- **What needs to be done**: Wherever the word "pure" appears in a line below, that line counts; report the total number of such lines only.

- **Exercise data**:
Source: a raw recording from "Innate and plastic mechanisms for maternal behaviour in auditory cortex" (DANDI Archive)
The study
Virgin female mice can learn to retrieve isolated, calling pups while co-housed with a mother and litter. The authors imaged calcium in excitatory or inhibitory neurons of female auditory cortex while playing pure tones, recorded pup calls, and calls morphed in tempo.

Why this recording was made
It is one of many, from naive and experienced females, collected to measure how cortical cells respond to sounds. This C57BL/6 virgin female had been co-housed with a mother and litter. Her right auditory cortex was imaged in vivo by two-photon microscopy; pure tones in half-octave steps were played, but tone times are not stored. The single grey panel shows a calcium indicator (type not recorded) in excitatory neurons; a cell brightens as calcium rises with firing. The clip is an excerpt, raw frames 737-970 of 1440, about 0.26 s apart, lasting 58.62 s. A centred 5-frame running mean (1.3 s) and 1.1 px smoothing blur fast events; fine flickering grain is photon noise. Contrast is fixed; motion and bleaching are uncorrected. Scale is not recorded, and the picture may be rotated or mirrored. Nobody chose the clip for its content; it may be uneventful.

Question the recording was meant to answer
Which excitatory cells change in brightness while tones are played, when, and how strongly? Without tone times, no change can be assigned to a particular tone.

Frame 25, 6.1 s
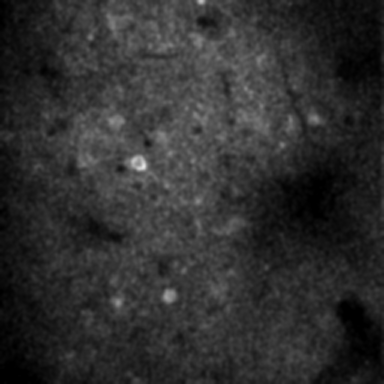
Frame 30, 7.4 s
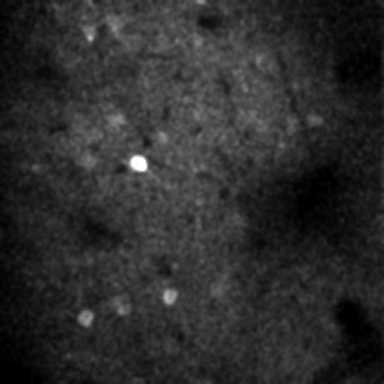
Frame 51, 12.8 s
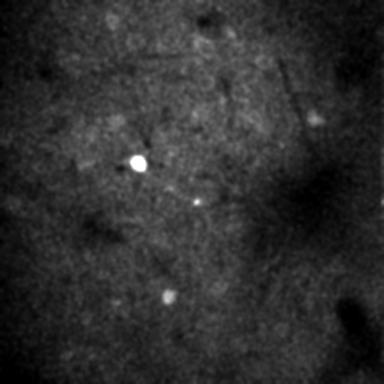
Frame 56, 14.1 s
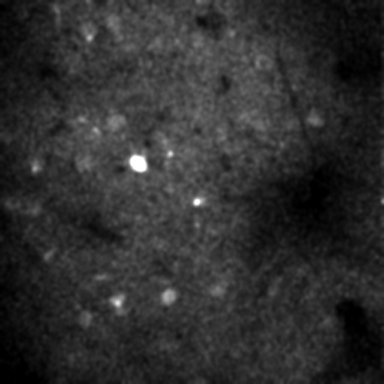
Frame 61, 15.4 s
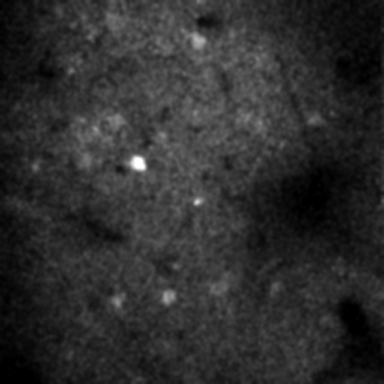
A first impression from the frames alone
Much of the same set of cells and processes appears to reassemble each time the neuropil swells (about 6.5, 13.5 and 34.5 s). Seen: the lower-left ring and the soma beside it brighten near 6.7, 14.1 (weakly) and 34.3 s. These are the three times the notes record a neuropil rise of 5-7%. The contact sheets add what looks like a short horizontal segment in the same place at 13.3-14.1 and 34.3 s, and a left-margin process or bead in the same place at about 14.1 and 34.3 s. The lower bead under the distal spot also returns at about 6.7, 13.6 and 35.1 s. The match is partial: the upper-left wedge joins the first two events, while a different upper-left spot lights at 34.3 s. Inference: this could be a repeating cortical ensemble, driven by a repeated tone or by a spontaneous packet of activity, rather than independent small groups. The strongest rival is that the tissue returned to the same depth, which would re-expose the same faint structures and also lift the neuropil.

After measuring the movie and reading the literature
Part of a cell group fires together thrice
In a mouse's hearing cortex, two structures out of five clearly lit up in all three of the largest brightenings of the surrounding tissue within one minute, and the other three joined some of them, but none of the five smaller brightenings brought the group back.

What could not be tested comes first: there are no tone times, no z-stack and only 234 of 1440 raw frames, so the cause of these events is open.

The first reader saw the same faint structures light together at three rises of the tissue background. Counted strictly, three of five named members fire at 6.8 s, four at 13.8 s and five at 34.6 s. Only the lower-left ring and the small bead clear the threshold in all three, the ring weakly at the second. The horizontal segment and left process are plain at 14 and 34 s and absent at 6.5 s.

The coincidence is more than chance. Among 33 possible triplets of neuropil peaks, the named one has the most similar active spots, p = 0.011 after allowing for the choice. But the first and second events share four spots, the first and third three, and the second and third only one, which is chance. Five other neuropil peaks do not bring the group back; at most the soma fires, at 47.4 s. Over all eight, similarity is not above shifted times (p = 0.21). Outside the three events the five members are uncorrelated (0.04). So 'each time the neuropil swells' fails: it is three of eight.

The signals look like calcium. The ring fills over about a second, a fine process appears above it, and its neighbour barely changes. Dark-marker contrast is unremarkable at the events, and a control shows it would reveal strong but not slight defocus; the marker fingerprint is too insensitive to help. Two results lean the other way: fingerprints of the last two events agree slightly (0.15), and background components absorb much of the third neuropil peak. A gain change is unlikely because the rise is patchy.

Running-mean filtering broadens events and hides order within about 1.3 s, but shifts and five-frame subsampling keep the result.

My reading is that overlapping but changing cells and neurites take part in shared local rises. Whether tones drove them is undecided. The segment and process may belong to one cell, though no continuous line joins them in the 14 s frames. Of two other recordings of this mouse, in a different field, one shows some comparable group. Recurring ensembles matching between spontaneous and evoked activity are known in auditory cortex, with changing members in visual cortex. The source paper could not be read. The finding is partly real, and ordinary.

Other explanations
1. Return to one depth, about 10%. Against: lateral shifts are at most about 1 px and not event-locked; dark-marker contrast is +0.68, -0.48, -0.38 SD at the events; ring and neighbour behave differently. Positive control: blurring structure at the events by 1 px moves contrast by about 1 SD and by 1.5 px by 1.5-1.9 SD, so a strong defocus would show, a slight one would not. The marker fingerprint is insensitive (0.04 / 0.01 / 0.15 becomes only 0.13 / 0.08 / 0.22 at 1.5 px), so its null result counts little. For this rival: the 0.15 between the last two events is 1.8 SD above typical, and four background components explain 31% of neuropil variance, taking the third event from 2.33 to 0.87 SD; these may carry neuropil activity itself.

2. Independent cells plus selection of times and members, about 15%. Corrected tests give p = 0.011 and 0.035, not overwhelming with three events.

3. A repeated tone: undecidable, perhaps 25% within the best explanation. Intervals are 7 and 21 s, but the onset period of 6.93 s scores 2.36, below the null 95% of 2.90.

4. Segment and process are one neurite, about 35%. They share r 0.83 and both light near 58 s, but the line between them is dark at 14 s and only partly lit at 33.9 and 58 s, and r is 0.43 outside 14 and 34 s, 0.27 if 58 s is also left out. Not a continuous in-plane process at 14 s; an out-of-plane link remains possible.

5. Brightness or gain change, under 3%: the large vessel changes by -2.5 to +3.4 units while the centre rises 15-23.

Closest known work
Nearest: PMC6017807 (passages opened): in anaesthetised rat auditory cortex, synchronous groups are stable through a recording, and about 72% of spontaneous and evoked ensembles match. Same idea; differs in species, electrodes, time scale and far larger data. Left as new here: only that neurite-sized structures join, in three events, which is not a finding by itself.

PMC8376248 (passages opened): two-photon ensembles in mouse visual cortex, partly stable, membership changing. Same method and kind, other area.

PMC4697675 (opened in full): abstract saying local activity in mouse auditory cortex falls into few states, citing Bathellier 2012 (not opened).

PMC11097631 (passages opened): sound-evoked ensemble correlations in mouse auditory cortex with known sounds.

PMC5519560 (passages opened): spatially coherent neuropil shared with mean cell activity in mouse V1.

PMC10372447 (abstract passage only): clustered layer 5 activity in auditory cortex.

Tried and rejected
- Registration as the cause: shifts at most about 1 px, not event-locked.
- Depth return: contrast and background similarity do not mark the events, with limited sensitivity.
- Averaging: the 5-frame mean and 1.1 px smoothing stretch events and could merge firing within about 1.3 s, so order and true synchrony are untested. They do not create the coincidence: ring and bead stay above half peak for 8-9 frames, mean r from every fifth frame is 0.43-0.51, and circular shifts keep the same smoothing.
- Excerpting: 234 of 1440 raw frames hold only three events; whether the group returns elsewhere is unknown.
- Periodicity: 6.93 s (main) and 4.01 s (rec_15980488) below the null; 8.59 s in rec_15980486 barely above its 95% level.
- First overlap test (9 against 0.8 by chance) set aside: its null also removes activity at the event times. Size-matched test used instead.
- Stability across the two other EV122 movies, which share a field: r = 0.068, above permutation (95th percentile 0.025) but tiny and possibly inflated by repeated spots.

- **Task result**: 2